American Diversified Suggested Diversification Pairs
Pair trading is one of the very effective strategies used by professional day traders and hedge funds capitalizing on short-time and mid-term market inefficiencies. The approach is based on the fact that the ratio of prices of two correlating shares is long-term stable and oscillates around the average value. If the correlation ratio comes outside the common area, you can speculate with a high success rate that the ratio will return to the mean value and collect a profit.

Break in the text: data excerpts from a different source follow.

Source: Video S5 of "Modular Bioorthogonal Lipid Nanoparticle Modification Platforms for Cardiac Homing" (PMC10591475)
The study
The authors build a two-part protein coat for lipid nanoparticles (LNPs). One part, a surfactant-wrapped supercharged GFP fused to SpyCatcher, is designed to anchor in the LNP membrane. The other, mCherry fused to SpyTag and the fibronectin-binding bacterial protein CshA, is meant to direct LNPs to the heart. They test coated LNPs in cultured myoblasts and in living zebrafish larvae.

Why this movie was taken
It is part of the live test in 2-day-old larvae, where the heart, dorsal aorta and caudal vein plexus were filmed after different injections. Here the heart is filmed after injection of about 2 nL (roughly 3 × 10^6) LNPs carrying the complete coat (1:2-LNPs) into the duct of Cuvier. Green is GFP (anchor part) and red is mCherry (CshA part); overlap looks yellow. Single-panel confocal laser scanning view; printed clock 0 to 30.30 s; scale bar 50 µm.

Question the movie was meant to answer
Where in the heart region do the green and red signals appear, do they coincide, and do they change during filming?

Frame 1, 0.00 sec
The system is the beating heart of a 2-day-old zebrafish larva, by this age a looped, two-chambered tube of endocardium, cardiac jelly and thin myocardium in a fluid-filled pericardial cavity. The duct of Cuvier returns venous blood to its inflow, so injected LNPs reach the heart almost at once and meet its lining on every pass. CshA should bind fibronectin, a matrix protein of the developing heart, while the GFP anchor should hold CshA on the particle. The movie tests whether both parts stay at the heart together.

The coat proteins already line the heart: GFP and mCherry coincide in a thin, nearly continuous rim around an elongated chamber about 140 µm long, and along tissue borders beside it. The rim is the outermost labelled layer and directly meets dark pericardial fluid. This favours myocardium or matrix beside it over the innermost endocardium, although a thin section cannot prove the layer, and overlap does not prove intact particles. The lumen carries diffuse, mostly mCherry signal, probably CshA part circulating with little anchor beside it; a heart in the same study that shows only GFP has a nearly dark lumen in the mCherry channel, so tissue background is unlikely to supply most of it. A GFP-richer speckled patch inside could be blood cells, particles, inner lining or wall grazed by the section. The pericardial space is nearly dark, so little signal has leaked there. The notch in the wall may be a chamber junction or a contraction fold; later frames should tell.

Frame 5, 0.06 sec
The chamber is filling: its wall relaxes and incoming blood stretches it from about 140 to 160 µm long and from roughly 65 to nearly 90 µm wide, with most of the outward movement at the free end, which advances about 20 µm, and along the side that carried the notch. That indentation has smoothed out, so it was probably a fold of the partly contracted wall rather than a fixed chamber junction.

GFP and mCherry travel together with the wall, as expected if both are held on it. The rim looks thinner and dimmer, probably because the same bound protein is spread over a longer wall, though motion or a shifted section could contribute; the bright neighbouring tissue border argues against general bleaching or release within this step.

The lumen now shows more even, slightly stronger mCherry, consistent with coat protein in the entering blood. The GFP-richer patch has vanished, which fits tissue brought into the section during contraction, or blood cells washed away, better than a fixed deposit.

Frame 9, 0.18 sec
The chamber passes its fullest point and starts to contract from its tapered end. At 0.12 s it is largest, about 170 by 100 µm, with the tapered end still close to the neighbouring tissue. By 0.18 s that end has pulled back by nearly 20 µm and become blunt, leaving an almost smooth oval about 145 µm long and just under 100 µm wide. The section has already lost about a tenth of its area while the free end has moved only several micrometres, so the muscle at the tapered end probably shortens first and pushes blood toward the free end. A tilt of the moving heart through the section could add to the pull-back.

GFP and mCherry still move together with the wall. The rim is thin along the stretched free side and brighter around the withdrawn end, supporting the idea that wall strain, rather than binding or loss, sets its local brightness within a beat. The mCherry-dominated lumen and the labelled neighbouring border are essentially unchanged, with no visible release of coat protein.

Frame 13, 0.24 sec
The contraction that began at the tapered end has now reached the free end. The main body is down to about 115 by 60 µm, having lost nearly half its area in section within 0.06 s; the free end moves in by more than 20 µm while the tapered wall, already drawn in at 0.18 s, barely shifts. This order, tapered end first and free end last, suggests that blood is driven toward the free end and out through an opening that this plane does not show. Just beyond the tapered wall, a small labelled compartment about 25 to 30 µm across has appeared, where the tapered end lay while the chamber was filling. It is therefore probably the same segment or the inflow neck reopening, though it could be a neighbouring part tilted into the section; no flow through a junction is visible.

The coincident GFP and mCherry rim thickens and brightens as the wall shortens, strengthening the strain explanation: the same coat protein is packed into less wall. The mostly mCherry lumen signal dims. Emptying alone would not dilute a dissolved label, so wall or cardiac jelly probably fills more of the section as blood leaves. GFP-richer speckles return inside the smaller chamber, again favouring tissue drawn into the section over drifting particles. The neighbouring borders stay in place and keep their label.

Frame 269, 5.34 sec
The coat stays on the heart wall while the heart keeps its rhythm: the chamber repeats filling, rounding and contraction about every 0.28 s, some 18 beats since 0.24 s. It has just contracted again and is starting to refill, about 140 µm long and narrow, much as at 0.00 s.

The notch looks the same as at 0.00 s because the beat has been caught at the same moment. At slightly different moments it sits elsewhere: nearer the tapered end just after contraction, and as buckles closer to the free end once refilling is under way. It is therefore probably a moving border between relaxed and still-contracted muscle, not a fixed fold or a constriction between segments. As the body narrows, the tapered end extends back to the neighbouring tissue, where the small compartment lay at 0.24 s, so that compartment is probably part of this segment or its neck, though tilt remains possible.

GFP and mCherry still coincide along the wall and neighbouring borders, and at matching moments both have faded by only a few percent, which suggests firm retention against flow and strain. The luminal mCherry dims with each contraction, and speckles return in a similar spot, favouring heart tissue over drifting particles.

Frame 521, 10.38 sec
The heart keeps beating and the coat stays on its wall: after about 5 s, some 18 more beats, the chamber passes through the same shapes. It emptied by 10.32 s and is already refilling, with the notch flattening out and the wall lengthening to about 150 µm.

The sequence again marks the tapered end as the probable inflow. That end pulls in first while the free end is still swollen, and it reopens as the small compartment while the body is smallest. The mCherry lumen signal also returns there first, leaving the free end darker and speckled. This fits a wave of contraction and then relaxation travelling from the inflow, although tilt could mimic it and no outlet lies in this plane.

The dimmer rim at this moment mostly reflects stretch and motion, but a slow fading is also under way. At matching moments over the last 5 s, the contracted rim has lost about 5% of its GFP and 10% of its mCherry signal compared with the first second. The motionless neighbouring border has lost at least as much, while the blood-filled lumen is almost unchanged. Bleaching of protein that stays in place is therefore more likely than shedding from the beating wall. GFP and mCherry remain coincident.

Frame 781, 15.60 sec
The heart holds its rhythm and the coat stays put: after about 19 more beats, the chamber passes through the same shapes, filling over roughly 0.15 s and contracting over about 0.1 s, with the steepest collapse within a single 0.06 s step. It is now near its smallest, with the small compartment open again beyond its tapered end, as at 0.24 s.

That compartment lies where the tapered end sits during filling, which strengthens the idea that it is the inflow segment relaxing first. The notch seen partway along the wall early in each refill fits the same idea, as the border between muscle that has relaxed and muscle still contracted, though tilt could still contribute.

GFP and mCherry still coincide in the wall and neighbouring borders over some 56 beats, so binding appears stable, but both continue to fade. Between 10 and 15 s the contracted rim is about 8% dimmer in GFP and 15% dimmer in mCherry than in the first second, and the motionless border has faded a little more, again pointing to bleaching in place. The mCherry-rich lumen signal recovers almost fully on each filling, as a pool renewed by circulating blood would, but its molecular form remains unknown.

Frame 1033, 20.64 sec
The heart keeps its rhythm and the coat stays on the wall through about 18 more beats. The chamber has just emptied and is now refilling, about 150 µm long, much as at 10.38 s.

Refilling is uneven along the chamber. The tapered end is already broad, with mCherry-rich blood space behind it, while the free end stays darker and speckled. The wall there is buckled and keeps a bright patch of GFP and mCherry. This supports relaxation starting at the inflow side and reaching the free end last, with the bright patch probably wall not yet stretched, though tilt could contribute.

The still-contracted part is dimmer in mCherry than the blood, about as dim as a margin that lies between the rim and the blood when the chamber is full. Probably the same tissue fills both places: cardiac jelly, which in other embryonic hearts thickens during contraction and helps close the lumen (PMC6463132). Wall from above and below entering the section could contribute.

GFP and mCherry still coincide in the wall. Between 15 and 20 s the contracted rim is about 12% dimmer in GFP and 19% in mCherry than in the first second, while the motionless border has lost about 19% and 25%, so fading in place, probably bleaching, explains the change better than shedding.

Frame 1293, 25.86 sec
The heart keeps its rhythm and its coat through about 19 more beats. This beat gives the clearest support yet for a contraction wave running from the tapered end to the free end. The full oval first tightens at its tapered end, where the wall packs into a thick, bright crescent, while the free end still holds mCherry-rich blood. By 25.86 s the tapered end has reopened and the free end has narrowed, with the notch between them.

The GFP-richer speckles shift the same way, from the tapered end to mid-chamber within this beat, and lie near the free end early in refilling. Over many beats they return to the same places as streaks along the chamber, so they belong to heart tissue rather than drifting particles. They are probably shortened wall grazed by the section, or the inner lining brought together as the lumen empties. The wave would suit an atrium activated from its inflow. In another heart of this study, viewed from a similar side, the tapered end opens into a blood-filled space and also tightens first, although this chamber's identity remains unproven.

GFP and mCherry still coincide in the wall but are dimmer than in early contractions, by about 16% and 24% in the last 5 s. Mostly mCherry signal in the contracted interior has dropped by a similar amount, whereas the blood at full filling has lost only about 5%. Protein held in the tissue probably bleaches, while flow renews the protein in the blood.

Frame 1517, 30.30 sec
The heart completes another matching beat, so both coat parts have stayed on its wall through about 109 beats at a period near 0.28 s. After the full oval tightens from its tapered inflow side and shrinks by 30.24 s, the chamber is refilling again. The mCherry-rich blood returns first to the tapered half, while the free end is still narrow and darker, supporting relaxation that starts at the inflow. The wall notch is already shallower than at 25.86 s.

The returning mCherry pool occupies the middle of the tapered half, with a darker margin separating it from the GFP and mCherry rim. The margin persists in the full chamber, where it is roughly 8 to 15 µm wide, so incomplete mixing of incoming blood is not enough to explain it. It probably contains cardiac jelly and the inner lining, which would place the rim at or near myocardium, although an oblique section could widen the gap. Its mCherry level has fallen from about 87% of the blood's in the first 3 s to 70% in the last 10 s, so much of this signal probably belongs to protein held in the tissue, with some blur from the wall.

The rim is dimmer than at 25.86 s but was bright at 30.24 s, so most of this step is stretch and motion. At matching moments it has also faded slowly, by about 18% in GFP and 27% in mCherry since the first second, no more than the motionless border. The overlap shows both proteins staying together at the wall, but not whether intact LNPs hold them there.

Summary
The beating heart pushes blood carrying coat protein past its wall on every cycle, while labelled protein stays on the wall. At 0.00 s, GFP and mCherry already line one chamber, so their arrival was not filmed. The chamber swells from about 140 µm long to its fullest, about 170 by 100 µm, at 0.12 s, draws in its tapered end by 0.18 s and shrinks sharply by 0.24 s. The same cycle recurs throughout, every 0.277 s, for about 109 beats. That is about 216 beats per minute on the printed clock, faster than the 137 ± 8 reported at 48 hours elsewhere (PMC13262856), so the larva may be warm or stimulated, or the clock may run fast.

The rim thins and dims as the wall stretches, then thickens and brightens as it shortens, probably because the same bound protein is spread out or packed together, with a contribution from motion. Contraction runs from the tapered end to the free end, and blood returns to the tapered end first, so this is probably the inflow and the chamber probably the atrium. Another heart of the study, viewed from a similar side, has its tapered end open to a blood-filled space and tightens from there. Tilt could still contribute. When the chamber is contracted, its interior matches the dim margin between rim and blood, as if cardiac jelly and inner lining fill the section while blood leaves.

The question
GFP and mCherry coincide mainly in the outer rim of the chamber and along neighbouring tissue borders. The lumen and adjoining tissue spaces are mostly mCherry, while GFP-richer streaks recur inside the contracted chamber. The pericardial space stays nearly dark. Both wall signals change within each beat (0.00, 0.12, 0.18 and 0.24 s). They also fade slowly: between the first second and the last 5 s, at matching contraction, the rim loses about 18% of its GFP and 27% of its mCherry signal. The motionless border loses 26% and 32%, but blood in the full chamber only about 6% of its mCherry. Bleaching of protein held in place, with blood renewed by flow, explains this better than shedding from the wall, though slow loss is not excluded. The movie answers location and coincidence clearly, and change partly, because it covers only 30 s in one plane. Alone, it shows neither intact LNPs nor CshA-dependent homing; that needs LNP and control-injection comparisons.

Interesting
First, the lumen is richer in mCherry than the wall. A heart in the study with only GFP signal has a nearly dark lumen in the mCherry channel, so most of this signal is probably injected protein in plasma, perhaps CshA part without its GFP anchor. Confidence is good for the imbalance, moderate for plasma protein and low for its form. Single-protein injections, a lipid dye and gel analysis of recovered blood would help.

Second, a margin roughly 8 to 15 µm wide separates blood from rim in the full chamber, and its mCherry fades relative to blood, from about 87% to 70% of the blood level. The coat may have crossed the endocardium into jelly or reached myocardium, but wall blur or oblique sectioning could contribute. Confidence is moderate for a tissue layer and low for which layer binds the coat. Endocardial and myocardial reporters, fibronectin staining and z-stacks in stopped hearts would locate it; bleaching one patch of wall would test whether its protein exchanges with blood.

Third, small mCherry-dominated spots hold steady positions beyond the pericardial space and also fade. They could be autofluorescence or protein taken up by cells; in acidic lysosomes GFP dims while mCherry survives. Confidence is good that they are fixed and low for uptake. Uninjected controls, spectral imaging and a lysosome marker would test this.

The effect of pair diversification on risk is to reduce it, but we should note this doesn't apply to all risk types. When we trade pairs against American Diversified as a counterpart, there is always some inherent risk that will never be diversified away no matter what. This volatility limits the effect of tactical diversification using pair trading. American Diversified's systematic risk is the inherent uncertainty of the entire market, and therefore cannot be mitigated even by pair-trading it against the equity that is not highly correlated to it. On the other hand, American Diversified's unsystematic risk describes the types of risk that we can protect against, at least to some degree, by selecting a matching pair that is not perfectly correlated to American Diversified Holdings.

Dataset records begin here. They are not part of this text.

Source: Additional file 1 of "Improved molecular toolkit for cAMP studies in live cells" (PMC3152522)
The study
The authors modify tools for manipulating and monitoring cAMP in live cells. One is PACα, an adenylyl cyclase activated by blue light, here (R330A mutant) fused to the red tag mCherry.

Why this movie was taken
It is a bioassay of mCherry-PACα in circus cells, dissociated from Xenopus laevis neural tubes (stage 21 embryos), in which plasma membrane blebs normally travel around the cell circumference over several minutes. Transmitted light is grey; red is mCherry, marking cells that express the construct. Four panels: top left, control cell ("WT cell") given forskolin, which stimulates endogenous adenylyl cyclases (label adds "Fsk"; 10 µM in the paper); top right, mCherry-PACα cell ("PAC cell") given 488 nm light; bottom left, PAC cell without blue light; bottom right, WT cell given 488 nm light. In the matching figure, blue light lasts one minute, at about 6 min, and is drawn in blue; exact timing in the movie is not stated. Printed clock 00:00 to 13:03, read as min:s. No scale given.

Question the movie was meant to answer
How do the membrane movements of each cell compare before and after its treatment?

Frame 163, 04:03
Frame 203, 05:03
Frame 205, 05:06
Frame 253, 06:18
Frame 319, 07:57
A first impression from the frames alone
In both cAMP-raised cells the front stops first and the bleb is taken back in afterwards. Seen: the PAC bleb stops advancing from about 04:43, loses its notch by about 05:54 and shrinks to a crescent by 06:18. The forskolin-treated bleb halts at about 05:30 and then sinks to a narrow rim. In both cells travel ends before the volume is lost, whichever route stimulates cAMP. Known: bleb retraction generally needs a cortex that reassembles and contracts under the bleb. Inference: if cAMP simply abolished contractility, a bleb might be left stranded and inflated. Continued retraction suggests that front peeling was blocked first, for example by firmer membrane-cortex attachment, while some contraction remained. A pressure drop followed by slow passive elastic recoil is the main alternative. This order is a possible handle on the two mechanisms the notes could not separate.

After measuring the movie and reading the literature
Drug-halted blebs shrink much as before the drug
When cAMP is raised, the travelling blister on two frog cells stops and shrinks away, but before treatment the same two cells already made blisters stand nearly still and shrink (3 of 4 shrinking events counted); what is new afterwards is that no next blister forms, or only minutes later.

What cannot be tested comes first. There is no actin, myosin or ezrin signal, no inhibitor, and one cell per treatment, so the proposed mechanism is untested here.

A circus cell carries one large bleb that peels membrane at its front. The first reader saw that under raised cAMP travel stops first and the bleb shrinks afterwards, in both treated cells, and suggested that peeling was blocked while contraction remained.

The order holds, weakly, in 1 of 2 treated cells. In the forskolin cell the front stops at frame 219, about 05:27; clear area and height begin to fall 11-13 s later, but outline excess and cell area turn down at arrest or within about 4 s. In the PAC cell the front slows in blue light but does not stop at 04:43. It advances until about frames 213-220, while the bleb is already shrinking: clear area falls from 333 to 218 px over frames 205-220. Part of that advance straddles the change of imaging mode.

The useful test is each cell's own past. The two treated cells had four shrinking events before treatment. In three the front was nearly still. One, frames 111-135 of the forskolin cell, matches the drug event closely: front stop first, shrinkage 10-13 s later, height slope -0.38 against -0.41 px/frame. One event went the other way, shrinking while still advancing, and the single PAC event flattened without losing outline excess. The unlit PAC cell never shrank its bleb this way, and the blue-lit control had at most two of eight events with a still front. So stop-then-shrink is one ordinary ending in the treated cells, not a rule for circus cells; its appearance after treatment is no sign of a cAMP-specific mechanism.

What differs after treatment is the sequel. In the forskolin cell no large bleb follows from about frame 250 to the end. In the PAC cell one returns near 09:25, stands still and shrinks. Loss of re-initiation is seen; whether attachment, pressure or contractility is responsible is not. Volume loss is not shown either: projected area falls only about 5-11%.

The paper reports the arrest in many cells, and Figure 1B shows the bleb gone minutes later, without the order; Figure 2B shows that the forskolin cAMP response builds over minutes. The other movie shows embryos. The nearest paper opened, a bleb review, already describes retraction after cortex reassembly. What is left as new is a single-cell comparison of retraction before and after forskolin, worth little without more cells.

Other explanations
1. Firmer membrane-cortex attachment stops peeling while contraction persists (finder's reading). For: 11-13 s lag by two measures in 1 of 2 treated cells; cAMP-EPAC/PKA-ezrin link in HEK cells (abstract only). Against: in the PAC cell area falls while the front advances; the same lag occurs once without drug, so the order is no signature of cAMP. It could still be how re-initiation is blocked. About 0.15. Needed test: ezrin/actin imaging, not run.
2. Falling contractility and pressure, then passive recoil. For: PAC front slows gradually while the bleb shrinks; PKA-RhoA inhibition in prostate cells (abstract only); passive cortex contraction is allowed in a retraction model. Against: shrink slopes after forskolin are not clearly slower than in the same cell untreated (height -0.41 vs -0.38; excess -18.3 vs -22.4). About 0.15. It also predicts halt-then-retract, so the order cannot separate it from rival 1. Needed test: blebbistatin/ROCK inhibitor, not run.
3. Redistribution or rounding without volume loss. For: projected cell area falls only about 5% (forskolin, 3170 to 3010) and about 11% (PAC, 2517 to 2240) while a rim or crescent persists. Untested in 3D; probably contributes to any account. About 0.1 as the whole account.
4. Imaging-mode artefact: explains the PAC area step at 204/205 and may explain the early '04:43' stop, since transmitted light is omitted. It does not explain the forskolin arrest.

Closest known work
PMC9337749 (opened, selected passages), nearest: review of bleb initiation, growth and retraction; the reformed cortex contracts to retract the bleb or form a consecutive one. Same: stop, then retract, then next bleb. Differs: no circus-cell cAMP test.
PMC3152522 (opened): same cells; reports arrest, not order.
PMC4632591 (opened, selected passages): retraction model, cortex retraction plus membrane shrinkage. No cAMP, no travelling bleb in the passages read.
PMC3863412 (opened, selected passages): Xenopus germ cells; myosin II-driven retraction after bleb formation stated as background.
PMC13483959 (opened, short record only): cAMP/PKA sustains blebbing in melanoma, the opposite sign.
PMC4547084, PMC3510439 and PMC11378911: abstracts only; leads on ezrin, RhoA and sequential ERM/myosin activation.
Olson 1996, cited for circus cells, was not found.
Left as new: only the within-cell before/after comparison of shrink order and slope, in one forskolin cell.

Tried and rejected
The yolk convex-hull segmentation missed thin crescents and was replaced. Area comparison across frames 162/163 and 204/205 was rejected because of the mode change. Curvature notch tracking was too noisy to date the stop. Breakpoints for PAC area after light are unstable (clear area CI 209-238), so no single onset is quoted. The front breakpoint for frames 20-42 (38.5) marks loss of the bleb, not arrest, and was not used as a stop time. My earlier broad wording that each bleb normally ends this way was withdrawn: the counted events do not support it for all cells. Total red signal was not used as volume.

Complementary Tools for American Pink Sheet analysis
When running American Diversified's price analysis, check to measure American Diversified's market volatility, profitability, liquidity, solvency, efficiency, growth potential, financial leverage, and other vital indicators. We have many different tools that can be utilized to determine how healthy American Diversified is operating at the current time. Most of American Diversified's value examination focuses on studying past and present price action to predict the probability of American Diversified's future price movements. You can analyze the entity against its peers and the financial market as a whole to determine factors that move American Diversified's price. Additionally, you may evaluate how the addition of American Diversified to your portfolios can decrease your overall portfolio volatility.